When she was 21 years old, Araújo began teaching at the BNC, transitioning in later years to ballet mistress. Other teaching opportunities occurred at the Béjart Ballet, Bolshoi Ballet, Maggio Musicale Fiorentino, Opéra National de Bordeaux, Paris Opera Ballet, The Royal Ballet, Royal Danish Ballet, Teatro dell'Opera di Roma, Teatro alla Scala, and Teatro di San Carlo. In September 2012, Araújo joined the English National Ballet, where she is the Associate Artistic Director.

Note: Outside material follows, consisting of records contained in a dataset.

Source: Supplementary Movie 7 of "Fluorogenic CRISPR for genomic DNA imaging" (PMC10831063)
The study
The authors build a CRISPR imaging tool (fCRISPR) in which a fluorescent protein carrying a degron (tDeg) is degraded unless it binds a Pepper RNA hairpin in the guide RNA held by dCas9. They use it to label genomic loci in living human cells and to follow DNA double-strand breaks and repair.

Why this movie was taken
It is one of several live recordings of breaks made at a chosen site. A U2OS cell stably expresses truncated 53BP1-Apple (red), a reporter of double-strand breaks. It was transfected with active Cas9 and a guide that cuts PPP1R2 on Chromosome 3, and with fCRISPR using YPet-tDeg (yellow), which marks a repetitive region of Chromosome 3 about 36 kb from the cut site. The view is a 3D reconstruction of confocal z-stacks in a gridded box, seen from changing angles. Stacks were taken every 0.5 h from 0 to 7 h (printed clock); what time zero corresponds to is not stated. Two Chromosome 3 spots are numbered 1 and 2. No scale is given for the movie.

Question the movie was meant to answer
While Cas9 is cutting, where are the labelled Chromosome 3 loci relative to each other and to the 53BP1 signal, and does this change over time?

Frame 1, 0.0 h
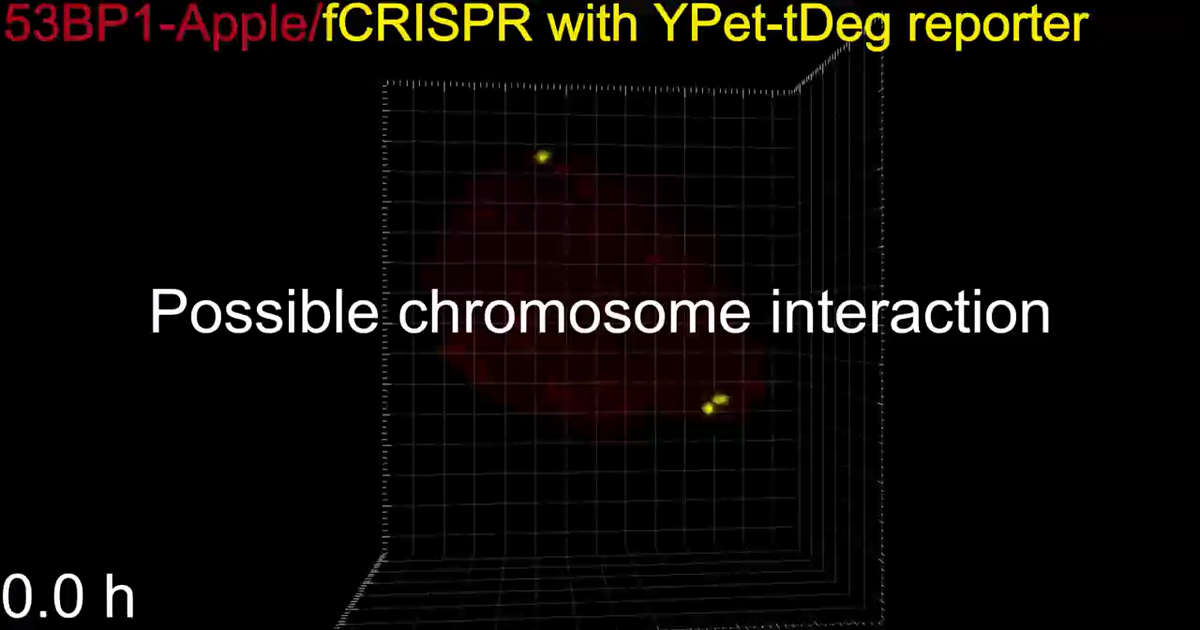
The nucleus of a living U2OS cell carries three YPet-marked Chromosome 3 loci, held far apart as one lone spot at one edge and a close pair near the opposite edge. At each locus, dCas9 on the repeats holds many Pepper-tagged guides, which shield YPet-tDeg from degradation, while unbound reporter is destroyed; the dark nucleoplasm between spots fits this. The pair is probably two copies of Chromosome 3, since companion recordings of other cells with this label also show three loci, set apart from one another; replicated sister chromatids are less likely but not excluded.

Active Cas9 is aimed at PPP1R2, about 36 kb away, so each spot stands in for a potential break site. In other work, a break triggers ATM signalling and histone ubiquitination on the flanking chromatin, and 53BP1 reads these marks and gathers into a focus that protects the ends and favours end joining. Truncated 53BP1 probably reports that recruitment without the full repair function.

Here 53BP1-Apple is spread dimly through the nucleus with a few faint patches, one near the lone locus, but no strong focus coincides with any spot. The loci therefore show no clear damage response yet, though Cas9 may already have cut and been repaired. The experiment asks whether they gain 53BP1 and move together.

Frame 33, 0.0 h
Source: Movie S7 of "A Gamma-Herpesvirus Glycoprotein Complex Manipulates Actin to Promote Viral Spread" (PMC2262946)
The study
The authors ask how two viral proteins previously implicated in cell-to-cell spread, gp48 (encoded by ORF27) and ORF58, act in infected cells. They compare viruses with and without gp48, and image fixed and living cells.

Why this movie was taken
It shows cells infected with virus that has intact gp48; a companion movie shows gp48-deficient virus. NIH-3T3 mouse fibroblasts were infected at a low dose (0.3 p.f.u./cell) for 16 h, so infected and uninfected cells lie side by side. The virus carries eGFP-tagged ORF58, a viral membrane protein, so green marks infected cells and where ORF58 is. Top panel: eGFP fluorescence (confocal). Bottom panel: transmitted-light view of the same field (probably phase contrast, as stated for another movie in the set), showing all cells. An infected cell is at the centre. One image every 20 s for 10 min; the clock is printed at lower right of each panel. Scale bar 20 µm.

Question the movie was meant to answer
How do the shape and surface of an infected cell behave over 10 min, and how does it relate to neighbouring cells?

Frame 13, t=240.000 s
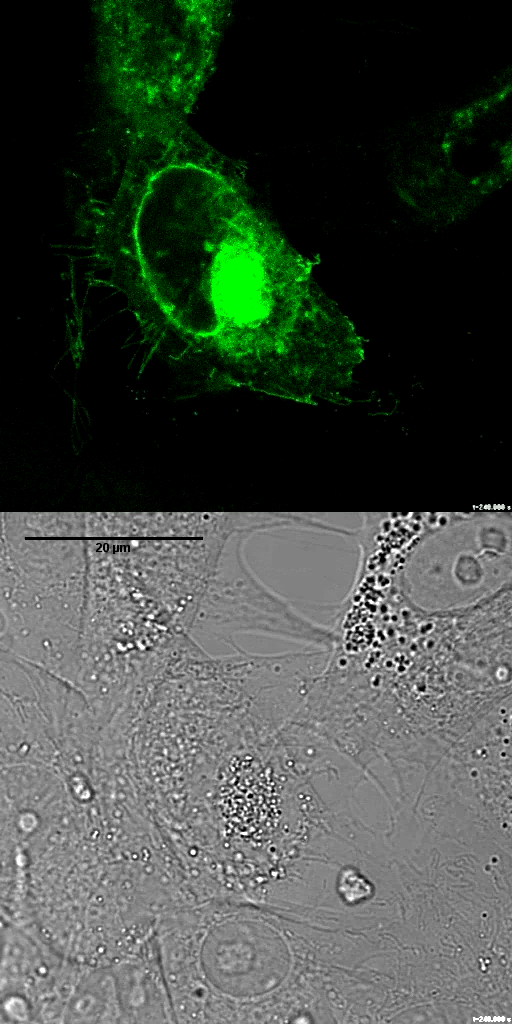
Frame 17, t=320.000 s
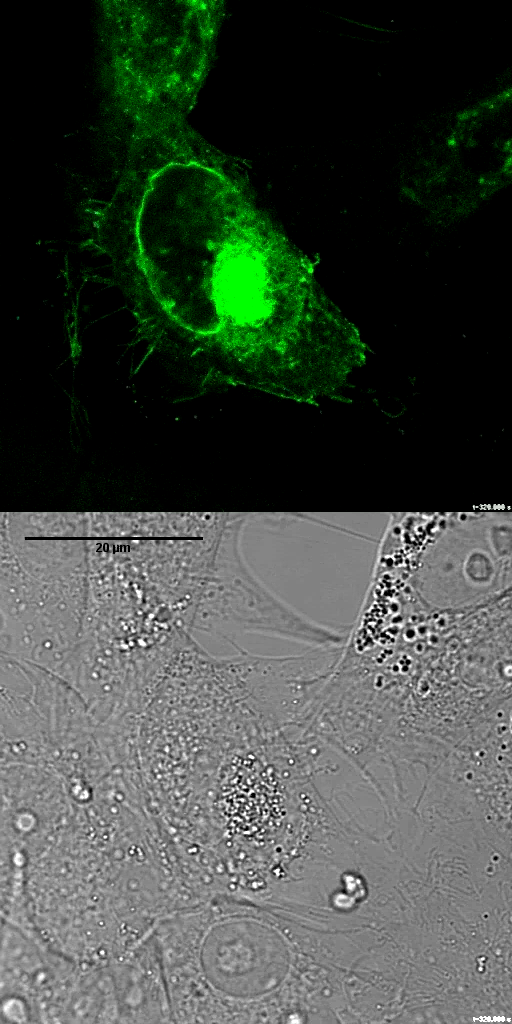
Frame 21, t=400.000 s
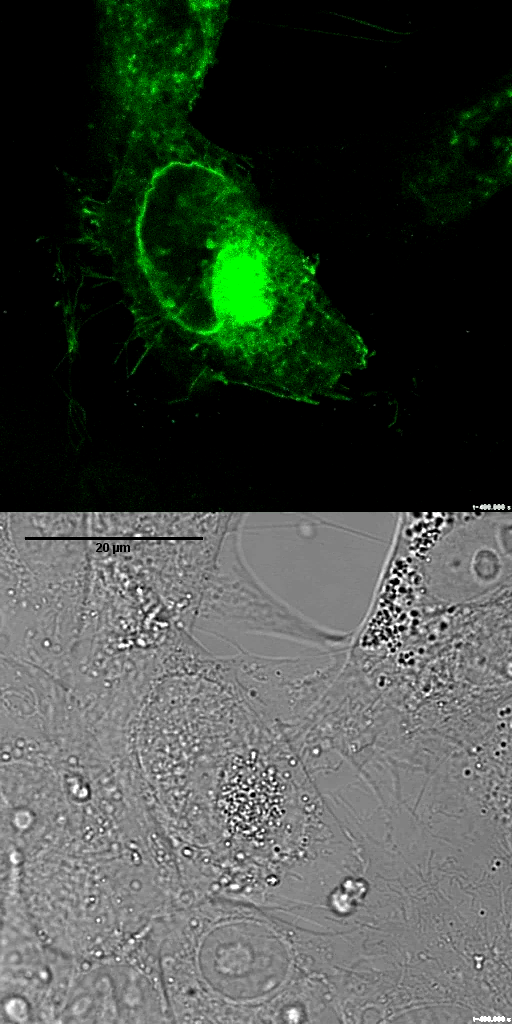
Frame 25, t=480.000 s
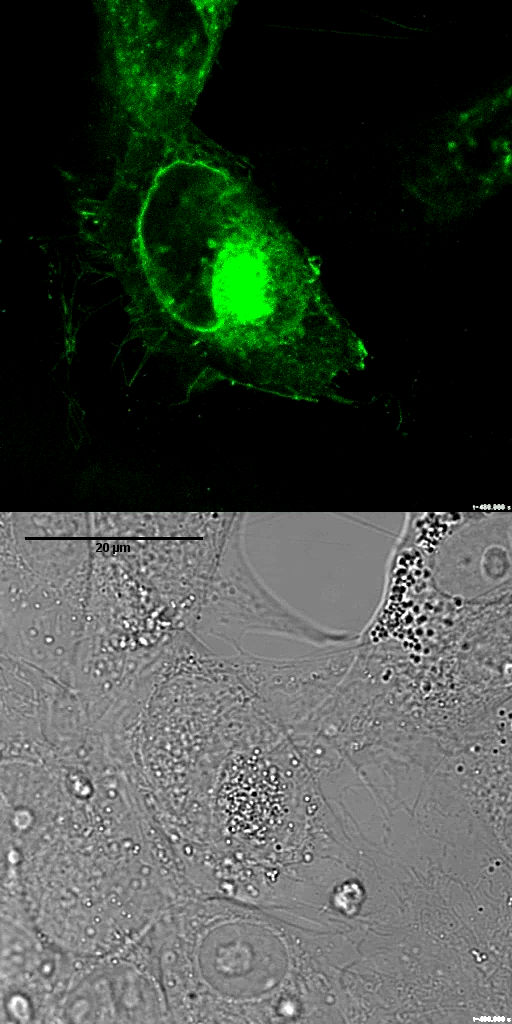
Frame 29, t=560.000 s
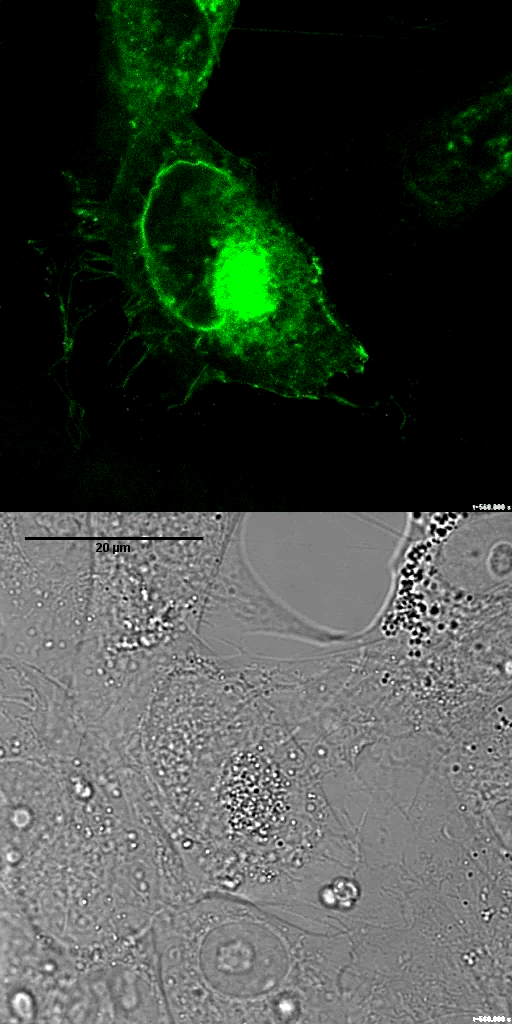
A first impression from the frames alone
A broad cell bridge resolves into fine ORF58-bearing lines that follow a retreating neighbour for minutes. Seen: as the granule-filled cell without obvious ORF58 draws back several micrometres, the bridge thins and fine ORF58 lines become clear from about frame 16. The lower one can be traced to the upper infected cell, and its far end keeps near the moving edge. Known: separating cells can draw out membrane tubes. Inference: infected membrane stays attached to a probably uninfected cell, making a lasting route or surface for virus movement. This is the best contact evidence in the movie and lies away from the central cell.

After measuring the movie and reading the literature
Viral-protein threads keep overlapping a retreating neighbour
In one neighbour followed for ten minutes, faint threads carrying a viral protein already lay across the cell at the start and still overlapped it for minutes as it drew back, but whether they were attached to it was not tested.

What is not shown comes first. Attachment of the threads to the neighbour needs depth and a label on that cell; this movie has neither. The test that could be run, whether thread ends step with the cell edge, was negative (r -0.38 to 0.17). Everything below rests on one neighbour, two main lines and one movie.

An unlabelled, granule-filled fibroblast draws its edge back 6.0 µm in ten minutes, while the upper infected cell shifts only slightly. The green lines across the opening gap are real: off-line background is near zero, no frames repeat, focus is steady.

The first reader saw a bridge resolve into lines at about frame 16. Faint lines are already there in frame 1 and overlie the neighbour by about 4.5 µm. One later coincides with a fibre of the bridge; the lower one runs beneath the bridge and is continuous to the infected cell in frames 22-24. Between frames 15 and 16 the cell edge jumps 0.9 µm. The upper line brightens around then, but the rise starts before the jump and fades by frame 31, and it was nearly as straight in three earlier frames. So tension is a guess; passing through the optical plane would look the same.

Does infected-cell membrane go with the neighbour? The best evidence is from dots, not lines. Green dots just inside the edge appear in 26 of 31 frames, against 1 of 31 in a gap window; in frames 5-24 they step with the edge (r=0.79) and jump 9 px when it jumps 8. The lower line's end advances 2.7 µm by frame 25, then falls back to its starting position by frames 29-30; the upper end drifts outward but is lost after frame 28. Whether the dots are virions, frond pieces or vesicles is unknown.

In S5, with gp48, fronds again lie over an unlabelled neighbour. In S6, without gp48, thin-line detections are few and mostly false. One movie per virus does not establish cause for these lines.

The paper already reports fronds contacting uninfected cells, and describes distal fronds as mostly fixed, presumably to plastic, with tension breaking them. Fig. 4B shows this movie but not these lines; the other figures viewed do not show such an event. Virus-linked nanotubes and tethering filopodia are known. What remains is a modest single case: overlap outlasting retreat, with viral-protein dots carried along. Two membrane labels in a z-stack would decide it.

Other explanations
(1) Lines lying above or below the neighbour, unattached, with visible length set by which part is in the optical plane: not excluded; it explains unlinked steps and rise-and-fall of brightness; about 0.3. (2) Threads fixed to the dish and uncovered as the cell leaves: the dots and the shifting line positions argue against it for the dots and upper line, but the lower end's return to its starting x weakens the argument for that line; about 0.1. (3) New tethers drawn out by separation: against as the only origin, since lines exist in frame 1; later stretching possible; about 0.1 as main origin. (4) Upper line from a cell above the field: its near end leaves the frame, not excluded. (5) Whole-field focus or stage drift: sharpness flat, regions move in different directions; unlikely.

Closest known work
PMC2262946 (opened) is nearest: same movie, virus and label; reports contact with uninfected cells, fixed distal fronds, tension and breakage, virions outside fronds. Left as new: one case in which overlap outlasts several micrometres of neighbour retreat and ORF58 dots move with that neighbour. PMC10904554 (opened, passages): review listing MHV-68 gp48 among virus-induced nanotubes, and protrusion and cell-dislodgement routes; no such event. PMC3369929 (opened, passages): HIV filopodia from dendritic cells tether T cells and move them closer; different virus and cells. PMC13237313 and PMC13059447 (not opened, abstracts only): nanotube formation; pseudorabies nanotubes. Retroviral filopodial bridges, ref. 22 of the source (not opened).

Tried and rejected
Withdrawn from my first draft: 'straightened' (residuals hardly differ before and after); 'advanced 9.9 µm with the cell' (mixed lines); single-punctum r=0.91 as proof (trend only); 'S6 detections sit beside infected-cell patches' (most are false positives at nuclei or borders, or one upper-left patch). Failed measures: brightest-column edge finder, contiguous lower-end tracker, bend tracker. The re-traced bend jumps between frames and is not relied on. Nucleolus tracking stopped at frame 23 at the image border, after 3.4 µm. Left fronds as a dish-fixed control also moved about 21 px and cannot serve. Common stage drift rejected. The ridge rule misses many short fronds and finds false ones.

Among Araújo's many Cuban honors are the Distinción Por la Cultura Nacional, Medalla Alejo Carpentier, Orden Félix Varela, Premio Annual del Gran Teatro de La Habana, Medalla Fernando Ortiz, Premio Nacional de Danza, Doctora Honoris Causa en Arte, and Member emeritus National Union of Writers and Artists of Cuba. Her international awards include the Gold Medal (Varna, 1965), Silver Medal (Moscow, 1969), and Gold star at the Champs Elysées Ballet Festival (Paris, 1970). She was honored with the Chevalier de la Légion d'Honneur by France in 2011.